I can relate as well. Sometimes it is overwhelming but it will get better. Here are a few things that might help:
1. Ask your coach for specific exercises to help you get it right. For example, my lower leg wasn't very solid because my leg position was poor so my coach had me trot a few circles standing than has me ride where I post for 4 beats and rise for 5 beats until I find the perfect center of balance. Same with hands. I rode with my reins backwards for 2 lessons and they holding my crop in my thumbs for 2 more to learn the correct hand position.
2. If you are not sure, ask your coach to stop and let you feel it on the ground. Knowing how much to give, or how much rein pressure or leg pressure or leg position you should feel is difficult when on the move. A few seconds to feel it while stilo does wonders.
3. If you don't know what your coach means, ask again and again until you do. Some days I feel like a total idiot in lessons because I am always asking for clarification, but I know I want to learn and I am paying the coach to help me learn. I am not there to guess my way into doing it right. If I ask more than once, the coach knows I didn't understand and usually finds another way to help me.
4. Ask for "homework" after every lesson. Your coach should be able to give you exercises to do either in the saddle or on the ground to help reenforce the muscle memory and build the muscles you need.
5. Do your homework to the point that you can go back to your next lesson and feel like you have improved since the last one. Don't try to fix everything, but choose the most important thing at the time and focus on that one thing until you get it.
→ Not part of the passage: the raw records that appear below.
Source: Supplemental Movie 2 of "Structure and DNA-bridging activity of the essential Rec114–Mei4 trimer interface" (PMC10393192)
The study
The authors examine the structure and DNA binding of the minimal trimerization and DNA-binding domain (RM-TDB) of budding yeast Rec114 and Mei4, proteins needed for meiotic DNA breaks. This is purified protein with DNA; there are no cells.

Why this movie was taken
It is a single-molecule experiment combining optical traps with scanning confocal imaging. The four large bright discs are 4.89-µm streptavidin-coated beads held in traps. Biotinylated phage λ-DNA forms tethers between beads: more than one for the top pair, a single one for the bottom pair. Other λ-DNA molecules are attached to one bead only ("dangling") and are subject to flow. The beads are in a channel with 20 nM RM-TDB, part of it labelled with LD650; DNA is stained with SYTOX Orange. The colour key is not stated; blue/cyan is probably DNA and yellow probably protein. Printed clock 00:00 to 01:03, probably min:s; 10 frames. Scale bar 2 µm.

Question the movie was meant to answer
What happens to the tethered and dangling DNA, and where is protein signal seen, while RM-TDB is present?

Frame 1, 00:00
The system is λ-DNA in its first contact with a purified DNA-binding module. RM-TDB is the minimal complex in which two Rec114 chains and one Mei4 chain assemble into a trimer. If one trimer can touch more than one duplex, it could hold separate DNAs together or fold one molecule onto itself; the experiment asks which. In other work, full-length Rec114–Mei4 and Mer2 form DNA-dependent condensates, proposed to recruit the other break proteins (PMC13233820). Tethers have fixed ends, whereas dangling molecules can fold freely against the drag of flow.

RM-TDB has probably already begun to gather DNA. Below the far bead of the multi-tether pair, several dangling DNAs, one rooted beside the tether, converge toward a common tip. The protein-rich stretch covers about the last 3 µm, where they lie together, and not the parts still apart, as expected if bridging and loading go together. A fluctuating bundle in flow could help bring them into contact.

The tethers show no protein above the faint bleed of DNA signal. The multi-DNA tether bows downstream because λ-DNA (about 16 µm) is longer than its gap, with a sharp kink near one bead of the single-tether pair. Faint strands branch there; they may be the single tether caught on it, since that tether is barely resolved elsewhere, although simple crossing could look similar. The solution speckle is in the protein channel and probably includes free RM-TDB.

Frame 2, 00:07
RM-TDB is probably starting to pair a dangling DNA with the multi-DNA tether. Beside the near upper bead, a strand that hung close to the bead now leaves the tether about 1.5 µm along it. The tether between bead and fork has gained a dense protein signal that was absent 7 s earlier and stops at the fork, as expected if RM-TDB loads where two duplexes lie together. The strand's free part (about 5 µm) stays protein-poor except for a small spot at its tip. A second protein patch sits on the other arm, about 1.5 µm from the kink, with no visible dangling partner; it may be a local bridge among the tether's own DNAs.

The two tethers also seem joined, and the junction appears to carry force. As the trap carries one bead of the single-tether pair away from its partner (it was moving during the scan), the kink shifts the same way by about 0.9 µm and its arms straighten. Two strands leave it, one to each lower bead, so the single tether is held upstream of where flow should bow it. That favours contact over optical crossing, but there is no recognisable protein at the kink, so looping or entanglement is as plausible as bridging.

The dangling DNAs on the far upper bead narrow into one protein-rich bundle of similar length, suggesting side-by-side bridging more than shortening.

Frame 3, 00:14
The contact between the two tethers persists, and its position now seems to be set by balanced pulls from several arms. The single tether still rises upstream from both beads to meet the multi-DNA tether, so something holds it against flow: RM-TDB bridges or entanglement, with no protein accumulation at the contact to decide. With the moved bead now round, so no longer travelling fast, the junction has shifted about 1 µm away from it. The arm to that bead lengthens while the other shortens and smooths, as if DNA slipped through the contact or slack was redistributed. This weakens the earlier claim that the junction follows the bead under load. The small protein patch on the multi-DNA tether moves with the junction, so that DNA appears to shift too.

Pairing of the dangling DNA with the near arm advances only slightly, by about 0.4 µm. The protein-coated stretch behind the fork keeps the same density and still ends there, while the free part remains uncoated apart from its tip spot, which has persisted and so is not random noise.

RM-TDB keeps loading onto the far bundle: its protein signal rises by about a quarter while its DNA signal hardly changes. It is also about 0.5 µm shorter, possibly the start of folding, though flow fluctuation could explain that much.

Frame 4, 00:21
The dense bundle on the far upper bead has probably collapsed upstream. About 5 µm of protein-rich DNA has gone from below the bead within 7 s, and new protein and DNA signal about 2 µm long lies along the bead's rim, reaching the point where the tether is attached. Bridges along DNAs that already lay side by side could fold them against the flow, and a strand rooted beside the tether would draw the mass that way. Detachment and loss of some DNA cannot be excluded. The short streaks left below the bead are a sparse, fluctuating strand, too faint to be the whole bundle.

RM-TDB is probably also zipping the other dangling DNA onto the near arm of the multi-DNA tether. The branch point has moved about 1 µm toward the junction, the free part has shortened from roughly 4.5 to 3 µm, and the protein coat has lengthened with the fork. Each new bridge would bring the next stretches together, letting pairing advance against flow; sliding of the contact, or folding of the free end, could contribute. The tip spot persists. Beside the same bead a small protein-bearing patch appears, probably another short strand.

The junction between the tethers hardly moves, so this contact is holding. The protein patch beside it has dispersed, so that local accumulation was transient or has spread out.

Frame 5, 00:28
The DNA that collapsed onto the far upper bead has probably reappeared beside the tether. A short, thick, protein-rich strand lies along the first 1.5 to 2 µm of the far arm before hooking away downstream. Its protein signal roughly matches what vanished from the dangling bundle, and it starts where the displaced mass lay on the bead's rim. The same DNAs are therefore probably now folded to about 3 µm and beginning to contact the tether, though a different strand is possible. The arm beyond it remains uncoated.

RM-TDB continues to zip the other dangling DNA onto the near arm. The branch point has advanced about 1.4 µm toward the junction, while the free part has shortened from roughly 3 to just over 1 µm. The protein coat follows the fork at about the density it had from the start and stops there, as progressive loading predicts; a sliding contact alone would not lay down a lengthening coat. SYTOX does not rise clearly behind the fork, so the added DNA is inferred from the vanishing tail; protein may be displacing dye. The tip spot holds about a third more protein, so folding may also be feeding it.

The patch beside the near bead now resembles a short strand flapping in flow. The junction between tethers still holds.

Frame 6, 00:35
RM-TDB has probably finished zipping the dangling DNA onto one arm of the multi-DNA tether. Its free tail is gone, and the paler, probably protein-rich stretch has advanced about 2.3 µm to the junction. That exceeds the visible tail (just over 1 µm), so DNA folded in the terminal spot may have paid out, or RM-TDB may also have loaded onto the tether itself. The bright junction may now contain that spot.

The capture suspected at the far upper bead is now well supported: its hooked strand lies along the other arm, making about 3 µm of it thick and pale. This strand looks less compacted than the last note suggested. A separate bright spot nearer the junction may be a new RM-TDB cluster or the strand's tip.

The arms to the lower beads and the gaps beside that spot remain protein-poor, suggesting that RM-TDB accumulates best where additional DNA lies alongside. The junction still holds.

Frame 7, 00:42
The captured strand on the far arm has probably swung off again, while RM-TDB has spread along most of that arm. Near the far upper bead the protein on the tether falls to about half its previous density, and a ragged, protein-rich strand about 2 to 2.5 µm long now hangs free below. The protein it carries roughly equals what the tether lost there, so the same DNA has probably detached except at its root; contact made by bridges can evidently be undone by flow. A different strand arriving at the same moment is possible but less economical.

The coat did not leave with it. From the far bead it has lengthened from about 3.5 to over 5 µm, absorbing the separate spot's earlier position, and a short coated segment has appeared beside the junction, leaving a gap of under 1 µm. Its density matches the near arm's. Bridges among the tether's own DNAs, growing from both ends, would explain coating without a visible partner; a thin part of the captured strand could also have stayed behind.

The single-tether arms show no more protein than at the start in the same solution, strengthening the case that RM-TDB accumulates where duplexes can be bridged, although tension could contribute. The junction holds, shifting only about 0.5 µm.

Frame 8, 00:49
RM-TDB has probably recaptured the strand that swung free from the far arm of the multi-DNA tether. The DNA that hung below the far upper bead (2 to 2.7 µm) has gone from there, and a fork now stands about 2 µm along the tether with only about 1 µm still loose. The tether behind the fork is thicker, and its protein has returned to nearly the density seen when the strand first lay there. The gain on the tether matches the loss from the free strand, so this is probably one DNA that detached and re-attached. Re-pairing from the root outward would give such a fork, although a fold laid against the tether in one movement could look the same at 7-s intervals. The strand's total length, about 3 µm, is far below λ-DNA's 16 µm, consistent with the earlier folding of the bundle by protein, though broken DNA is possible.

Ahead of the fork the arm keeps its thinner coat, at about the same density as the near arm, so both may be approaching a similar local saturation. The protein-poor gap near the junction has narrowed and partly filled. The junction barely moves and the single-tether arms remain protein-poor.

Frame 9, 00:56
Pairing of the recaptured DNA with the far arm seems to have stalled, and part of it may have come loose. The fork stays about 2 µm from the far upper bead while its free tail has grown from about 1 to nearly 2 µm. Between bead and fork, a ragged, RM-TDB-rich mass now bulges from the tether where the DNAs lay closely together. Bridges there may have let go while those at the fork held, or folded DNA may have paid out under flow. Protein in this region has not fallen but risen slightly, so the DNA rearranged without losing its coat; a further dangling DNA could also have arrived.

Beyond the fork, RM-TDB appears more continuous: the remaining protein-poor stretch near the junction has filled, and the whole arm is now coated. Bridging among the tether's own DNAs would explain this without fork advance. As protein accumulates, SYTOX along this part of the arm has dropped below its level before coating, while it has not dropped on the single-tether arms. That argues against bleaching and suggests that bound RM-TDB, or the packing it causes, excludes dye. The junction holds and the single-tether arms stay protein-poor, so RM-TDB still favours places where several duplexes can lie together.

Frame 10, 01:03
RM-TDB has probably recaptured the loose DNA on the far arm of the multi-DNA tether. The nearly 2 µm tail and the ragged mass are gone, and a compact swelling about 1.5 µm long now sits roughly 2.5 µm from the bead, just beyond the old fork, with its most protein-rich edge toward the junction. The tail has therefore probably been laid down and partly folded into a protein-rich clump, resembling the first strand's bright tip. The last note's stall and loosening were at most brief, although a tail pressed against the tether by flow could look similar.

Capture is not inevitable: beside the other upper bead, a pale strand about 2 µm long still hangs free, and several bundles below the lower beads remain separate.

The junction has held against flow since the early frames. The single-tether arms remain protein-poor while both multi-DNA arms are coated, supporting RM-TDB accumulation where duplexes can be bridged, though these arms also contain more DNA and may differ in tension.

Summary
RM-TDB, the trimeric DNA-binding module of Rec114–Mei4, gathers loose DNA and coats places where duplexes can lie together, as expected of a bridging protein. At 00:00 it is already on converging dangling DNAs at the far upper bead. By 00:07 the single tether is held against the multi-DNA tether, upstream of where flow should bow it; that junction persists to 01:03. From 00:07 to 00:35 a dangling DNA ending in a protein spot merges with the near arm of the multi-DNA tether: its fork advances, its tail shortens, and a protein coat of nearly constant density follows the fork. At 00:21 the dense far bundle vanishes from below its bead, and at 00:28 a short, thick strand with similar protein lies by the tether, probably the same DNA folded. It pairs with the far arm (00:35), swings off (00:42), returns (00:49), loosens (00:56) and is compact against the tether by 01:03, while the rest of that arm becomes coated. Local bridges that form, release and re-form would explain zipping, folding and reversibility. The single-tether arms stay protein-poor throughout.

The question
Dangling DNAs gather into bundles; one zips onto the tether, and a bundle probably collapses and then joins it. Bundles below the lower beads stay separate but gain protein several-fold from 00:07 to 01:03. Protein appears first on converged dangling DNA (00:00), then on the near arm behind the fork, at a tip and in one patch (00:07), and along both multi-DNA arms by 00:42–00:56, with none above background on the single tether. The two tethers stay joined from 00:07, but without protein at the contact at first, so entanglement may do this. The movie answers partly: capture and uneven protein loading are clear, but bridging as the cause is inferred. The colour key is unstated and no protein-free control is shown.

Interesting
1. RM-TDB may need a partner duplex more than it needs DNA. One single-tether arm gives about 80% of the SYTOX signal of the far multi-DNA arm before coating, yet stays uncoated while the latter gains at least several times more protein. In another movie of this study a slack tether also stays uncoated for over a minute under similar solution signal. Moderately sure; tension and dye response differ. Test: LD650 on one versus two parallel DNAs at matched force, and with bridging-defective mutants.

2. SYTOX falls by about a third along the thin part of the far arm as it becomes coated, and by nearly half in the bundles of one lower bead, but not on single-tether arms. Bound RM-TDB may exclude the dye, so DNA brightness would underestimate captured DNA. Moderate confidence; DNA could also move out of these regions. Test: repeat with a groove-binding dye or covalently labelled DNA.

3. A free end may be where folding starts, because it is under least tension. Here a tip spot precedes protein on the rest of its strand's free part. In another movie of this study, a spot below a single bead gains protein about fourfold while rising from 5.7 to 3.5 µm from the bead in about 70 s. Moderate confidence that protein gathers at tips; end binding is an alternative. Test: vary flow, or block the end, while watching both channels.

Maybe that means working on keeping your one hand closed, or your elbows more relaxed, or suppling with the inside hand.
I've had a few dressage coaches and many focus more on what the horse is doing than on what the rider is doing, The one I have now focuses on me, the rider. I have learned that given the correct cues, etc, my horse is much more capable than I ever thought. When I come together, we come together.
Know that it will take work and practice of what seem like some minute details, but every one of those details improves your ride.